二人で並んで歯を磨いて、その間も玉地はうつらうつらとしていた。


口をすすいで、ふらついている玉地の背を支えながらベッドに転がすと、横になった赤い顔の玉地が何をいうでもなくぼやっと私を見つめた。


ベッドのギリギリまで寄って私の方に身体を傾けている姿を見て、私はマスクを着けたまま玉地の寝るベッドに一緒に寝そべる。


「…ふゆたろ、うつっちゃうよ」


ころりと私の方に向き直った玉地が閉じかけの目で見つめてくる。


「いいよ」


眠気に抗わず、私は目を閉じた。


「…ありがと」


「うん」


「…ね、ふゆたろ」


「なぁに」


目を閉じたまま応える。


「明日、おじや食べるね。

おいしそう」


「…よく気付いたね」


「ふふ。まあね」


「…」


「…ふゆたろ、」


「なによ、寝ろよ」



「りんご、反対口のスーパーまで買いに行ってくれたの?」


「……あぁ、うん。私の家では病気にはりんごだから。」


玉地の家は大都市の中心すぎて、生鮮食品を扱う店がすぐ近くにはない。

というか手軽なスーパーがない。


「そっかぁ、ありがと。

おいしかった」


「ん」


ずりずりと近寄って私の胸元に顔を埋めくる玉地を静かに撫でると、暖かい体温に私も更にうとうとしてくる。

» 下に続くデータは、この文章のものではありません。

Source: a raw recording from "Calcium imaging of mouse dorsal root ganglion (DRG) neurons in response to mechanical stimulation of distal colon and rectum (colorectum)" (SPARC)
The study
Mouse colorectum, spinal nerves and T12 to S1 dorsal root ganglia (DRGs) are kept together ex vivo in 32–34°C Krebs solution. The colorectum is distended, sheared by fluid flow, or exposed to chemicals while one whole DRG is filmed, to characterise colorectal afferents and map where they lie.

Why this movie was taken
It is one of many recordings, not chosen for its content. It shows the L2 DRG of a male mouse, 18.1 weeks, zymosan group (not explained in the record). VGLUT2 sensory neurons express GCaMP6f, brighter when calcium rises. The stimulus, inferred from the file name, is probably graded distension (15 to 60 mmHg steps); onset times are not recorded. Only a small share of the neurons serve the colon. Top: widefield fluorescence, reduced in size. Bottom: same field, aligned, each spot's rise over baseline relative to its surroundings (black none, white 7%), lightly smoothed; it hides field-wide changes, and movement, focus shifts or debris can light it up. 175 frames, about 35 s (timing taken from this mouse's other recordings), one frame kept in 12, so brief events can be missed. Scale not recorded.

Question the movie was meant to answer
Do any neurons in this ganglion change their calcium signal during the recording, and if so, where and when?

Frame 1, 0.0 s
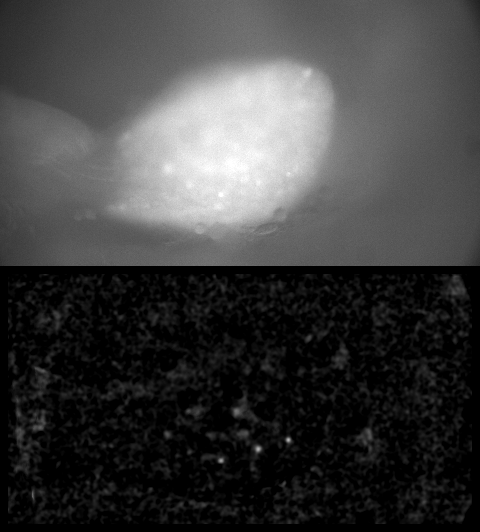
This is a whole L2 dorsal root ganglion, a capsule packed with sensory cell bodies that narrows at one end toward what is probably its nerve or root. Each neuron is pseudounipolar: one axon branch runs to a peripheral target, the other to the spinal cord. When colonic stretch opens mechanosensitive channels in a colorectal ending, spikes travel toward the cord and can invade the soma, where voltage-gated calcium channels open and GCaMP6f brightens. The probable distension steps therefore ask which somata receive colonic input. Few should, since most L2 neurons serve other tissues such as skin and muscle. Zymosan, a yeast wall extract, sensitises colonic afferents in other studies, but its role here is not stated.

At the start the ganglion glows throughout, from resting GCaMP6f in many somata plus out-of-focus light and probably autofluorescence. A few somata stand out, and a bright resting cell may simply hold more indicator. The rise map adds that three compact, probably soma-sized spots in the ganglion's lower half are already modestly above baseline, with fainter, broader patches nearby. These neurons may be spontaneously active or recovering from earlier firing, though bleaching or a focus shift could also lift first-frame values. One frame cannot tie them to the colon.

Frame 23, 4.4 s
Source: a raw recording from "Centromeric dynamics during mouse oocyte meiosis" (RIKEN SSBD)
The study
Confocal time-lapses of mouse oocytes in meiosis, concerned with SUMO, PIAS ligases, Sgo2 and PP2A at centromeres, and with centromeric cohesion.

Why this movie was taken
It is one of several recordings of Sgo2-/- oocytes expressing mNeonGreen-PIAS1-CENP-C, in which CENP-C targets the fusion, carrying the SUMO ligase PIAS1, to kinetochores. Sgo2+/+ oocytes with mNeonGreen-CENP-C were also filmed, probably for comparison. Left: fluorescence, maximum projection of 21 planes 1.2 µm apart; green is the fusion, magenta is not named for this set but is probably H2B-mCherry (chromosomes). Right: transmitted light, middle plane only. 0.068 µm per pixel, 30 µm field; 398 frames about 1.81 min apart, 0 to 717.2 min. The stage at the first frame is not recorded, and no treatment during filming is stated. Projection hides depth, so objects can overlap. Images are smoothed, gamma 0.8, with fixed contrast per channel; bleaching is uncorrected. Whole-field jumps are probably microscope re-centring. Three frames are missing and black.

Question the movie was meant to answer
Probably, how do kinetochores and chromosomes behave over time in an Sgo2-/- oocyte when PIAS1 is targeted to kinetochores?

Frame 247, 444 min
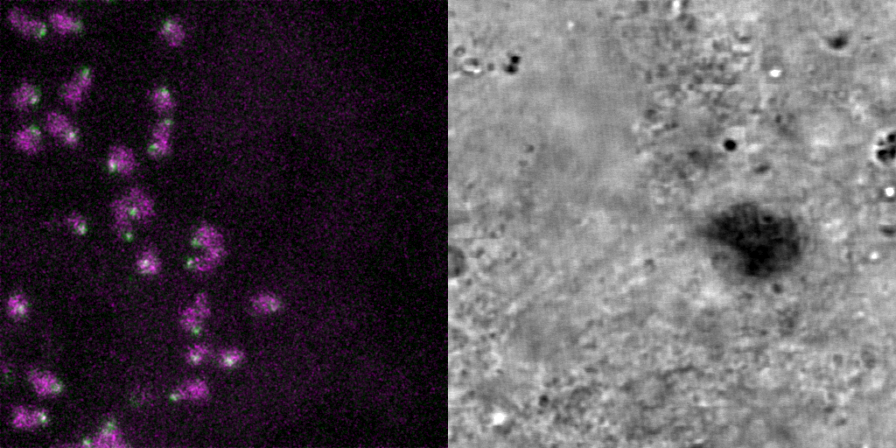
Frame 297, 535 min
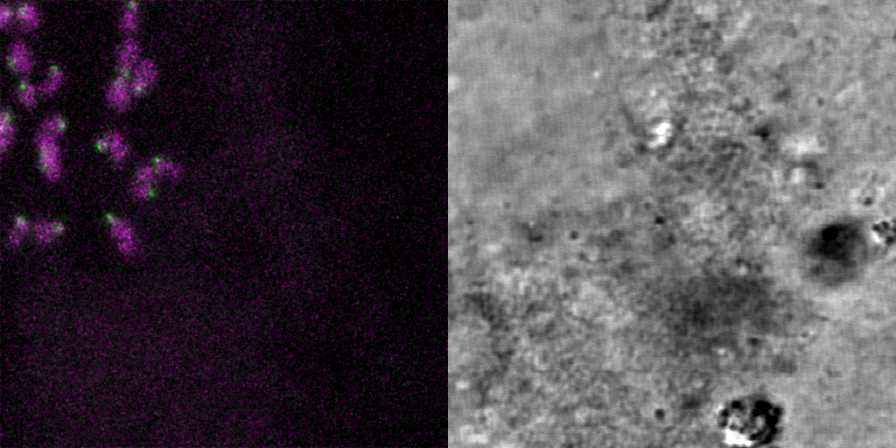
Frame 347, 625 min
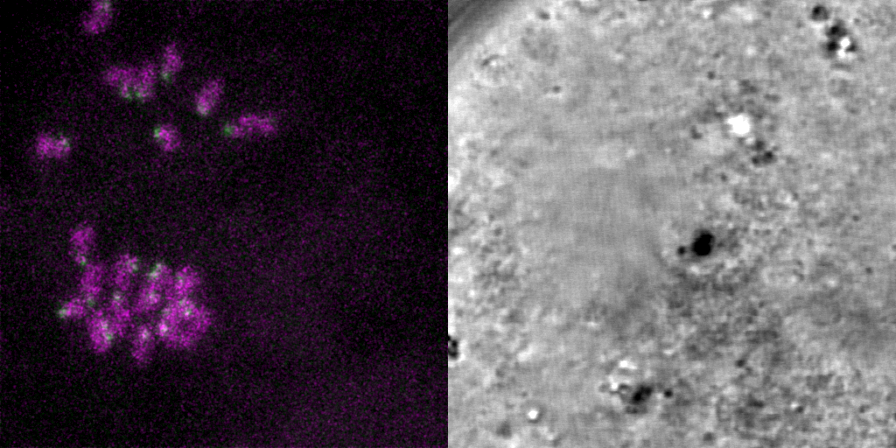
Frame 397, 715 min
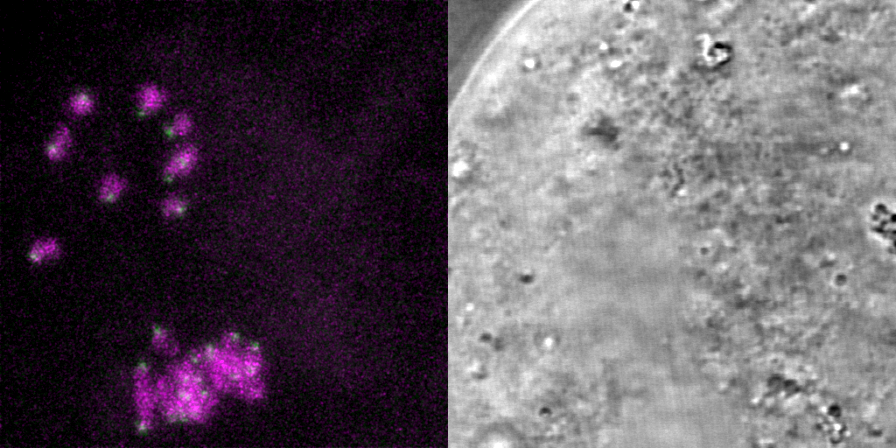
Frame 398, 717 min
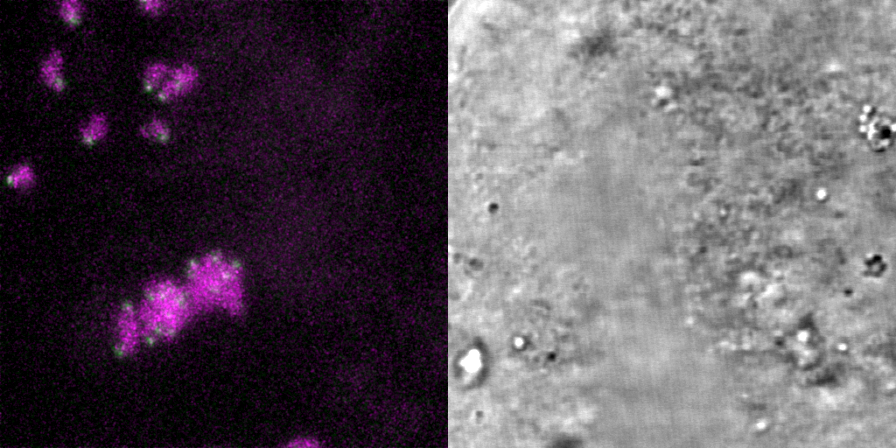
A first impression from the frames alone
A plate forms about five hours after chromosomes scatter. Frames: bodies are scattered by 307 min and no plate is seen through 535 min. A ring-like group is present at 573 min, a loose group at 625 min, and a compact band at 634, 676, 696, 715 and 717 min, with kinetochores at its edges. Established: a single chromatid lacks a sister and should not bi-orient stably. Inference: the spindle may slowly select sister pairs, merotelic chromatids, or arms pushed by chromokinesins. The long delay suggests slow maturation of attachment or spindle bipolarity rather than simple survival of intact pairs, which might be expected to align sooner. The outlying set may be those attached to one pole only.

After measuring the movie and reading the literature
Late partial chromosome plate after sister chromatids scatter
In one mouse egg cell lacking the cohesion protector Sgo2 (and less clearly in two of three similar cells), chromosomes scattered after the first division and hours later part of them was seen gathered in a band while other small bodies stayed apart; whether the band is made of unpaired chromatids, and when it really formed, could not be tested.

First, what could not be tested. There is no spindle label, no z-stack, no Sgo2+/+ meiosis II and no Sgo2-/- cell without PIAS1. So pairing within the band, attachment, the cause of any delay and the role of PIAS1 are all open.

What is seen is this. In this oocyte homologues separate at about 200 min, chromatin stays compact until roughly 285 min, and the bodies then scatter. From about 630 min a band about 10 by 5 µm is the largest object in 19 of 19 listed frames, with small bodies outside it. The first reader's central observation is real. A late band or group recurs in two of three sister recordings: clearly in L6, briefly in L4, not in L1, which is often out of view.

Three measurements went against the first reader. The onset is only an upper bound: around 540-550 min most chromatin is outside the field, and a cluster then enters from the left. Chromatin fill does rise in view from 44% at 553 min to 76% at 628 min, though rotation of the group in projection could contribute. Dense groups had already formed and dispersed at about 338-388 min. And kinetochores do not line the edges: their profile across the band matches the chromatin.

Composition is undecided. Small outlying bodies show one focus in 275 of 280 observations, repeated measures of the same bodies; in L6 this is 201 to 297 of 312 depending on threshold. The L7 band holds about 17 single-body equivalents of signal, a rough lower bound from a projection. That fits 17 chromatids or 8-9 dyads. Loss of all sister cohesion is reported in sgol2-null oocytes (PMC3816256), favouring unpaired chromatids; human cells losing cohesion keep pairs at the equator (PMC3149067), favouring residual dyads. I put these at 0.5 and 0.35.

The inference that a long delay implies slow attachment maturation does not follow, because neither the true onset nor a normal timing is available here. Projection can merge bodies, hide pairing and exaggerate compactness, but is unlikely to create an elongated band for 85 min.

The nearest paper opened is PMC3816256; what may be left as new is the late partial band in live cells. Congression without bi-orientation is accepted in mitosis (abstract), so I treat this as a new case of a known kind. The probable source, Ding et al. 2018, could not be opened. Kinetochore counts in the original stacks plus a spindle label would decide.

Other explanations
1. Residual dyads, kept by leftover cohesion or PIAS1 targeting, form the band while single chromatids are outliers (0.35). For: in human cells with uncoordinated cohesion loss, sisters at the equator stay paired and single chromatids lie off the plate (PMC3149067); 17 equivalents could be 8-9 dyads. Against: reported absence of cohesion in Sgol2 nulls. Test needed: z-stacks or spreads; not possible here.
2. Not exclusive of the others: substantially earlier assembly, out of the field or face-on (0.4). For: most chromatin is out of frame at 540-550 min and the group enters already clustered. Against: fill rises in view from 44% to 76% between 553 and 628 min, though rotation could contribute.
3. Non-specific clumping or degenerating chromatin (0.15). For: no spindle marker; L6 is near round at frames 385-390. Against: elongated for about 85 min in L7, discrete foci.
4. Pure projection or display artefact (<0.05). Against: 19 of 19 listed frames, across many re-centrings. Fixed contrast cannot create the shape, but projection can merge bodies and exaggerate compactness.

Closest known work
NEAREST OPENED: PMC3816256 (keyword passages): sgol2-null mouse oocytes, single chromatids in metaphase II spreads, second division called completely defective from total absence of sister cohesion. Same: genotype and unpaired chromatids. Left as possibly new: a late, partial band in live meiosis II-like cells with PIAS1 at kinetochores (L7 and L6, briefly L4).
PMC3149067 (opened at keyword passages): human mitotic cells after long arrest; single chromatids off the plate, paired sisters at the equator. Same: plate plus scattered single chromatids. Differs: a plate disperses rather than forms; somatic; supports rival 1.
PMC12436617 (opened at keyword passages): single chromatids after uncontrolled separase; states that without sister connection tension-bearing bipolar attachment fails. Differs: no late plate in the passages read.
PMC8629431 (opened at keyword passages): SGOL2, REC8 cleavage and chromatid formation in live oocytes; no late plate in the passages read.
PMC8013787 (opened at keyword passages): dyads to chromatids after activation; no late plate in the passages read.
PMC5372006 (abstract only): congression does not require bi-orientation or kinetochore force balance in mammalian cells.
PMC6680117 (abstract only): over 20% merotelic or lateral attachments in mouse metaphase II.

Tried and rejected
Low-threshold foci counting (several foci per body, noise) was replaced by a stricter detector run at three thresholds; L7 is stable across them, L6 is not. 'Kinetochores at the edges' was tested by distance profile and not supported in L7 or L6. True absence of a band before 535 min was rejected as a claim because chromatin was out of frame and transient dense groups occurred. A pure projection accident was rejected from persistence. Use of the Sgo2+/+ movies as negative controls was rejected because neither reaches meiosis II. The L1 and mid-L6 fill values were not used because a polar-body-like mass dominates the field.

眠りの狭間で頭を撫でる手がゆっくりとしてきたころ、また玉地が口を開いた。


「…ふゆたろ、


きみなんで別れたの」


手が止まり、玉地の頭に顎を乗せる。


何故か眠気は残ったまま、それでも顔は見れないし、見られてはいけないと思って、胸に玉地の頭を抱き込んだ。


「んーー」


目を閉じたままゆっくりと柔らかなねこっけを撫でつつ、億劫に感じながら、口を開いた。


「葵くんといても、たぶん幸せになれないから。

私も、葵くんも」


「…ふうん」


玉地が目を開けているのか、わからないけど、その声は眠りの狭間にあることは分かった。


「…ふゆたろは、幸せになりたいのか」


「あたりまえじゃん」


「今は幸せじゃないの?」


「幸せだよ。すっごく。」


「…彼氏といたときは幸せじゃなかったの?」


「…幸せなこともあったけど、葵くんとの時間を私は大切にできなかったから。

大切だと、どうしても思えなかったから」


「そっかぁ」


「…んなら、しかたないかぁ」と呟いて、少しすると寝息が聞こえてきた。

重い瞼を少し持ち上げて胸元を見下ろすと、平和な顔ですやすやと眠るいつもより幼げな顔が見えて、その頬をつついてみた。


少し眉のよったおでこに口づけて、息苦しくないように少しスペースをあけた。

でも、人の体温があることが分かるように。


1人を苦に思わないこの男に、少しでもこの体温の愛しさをすり込めるように。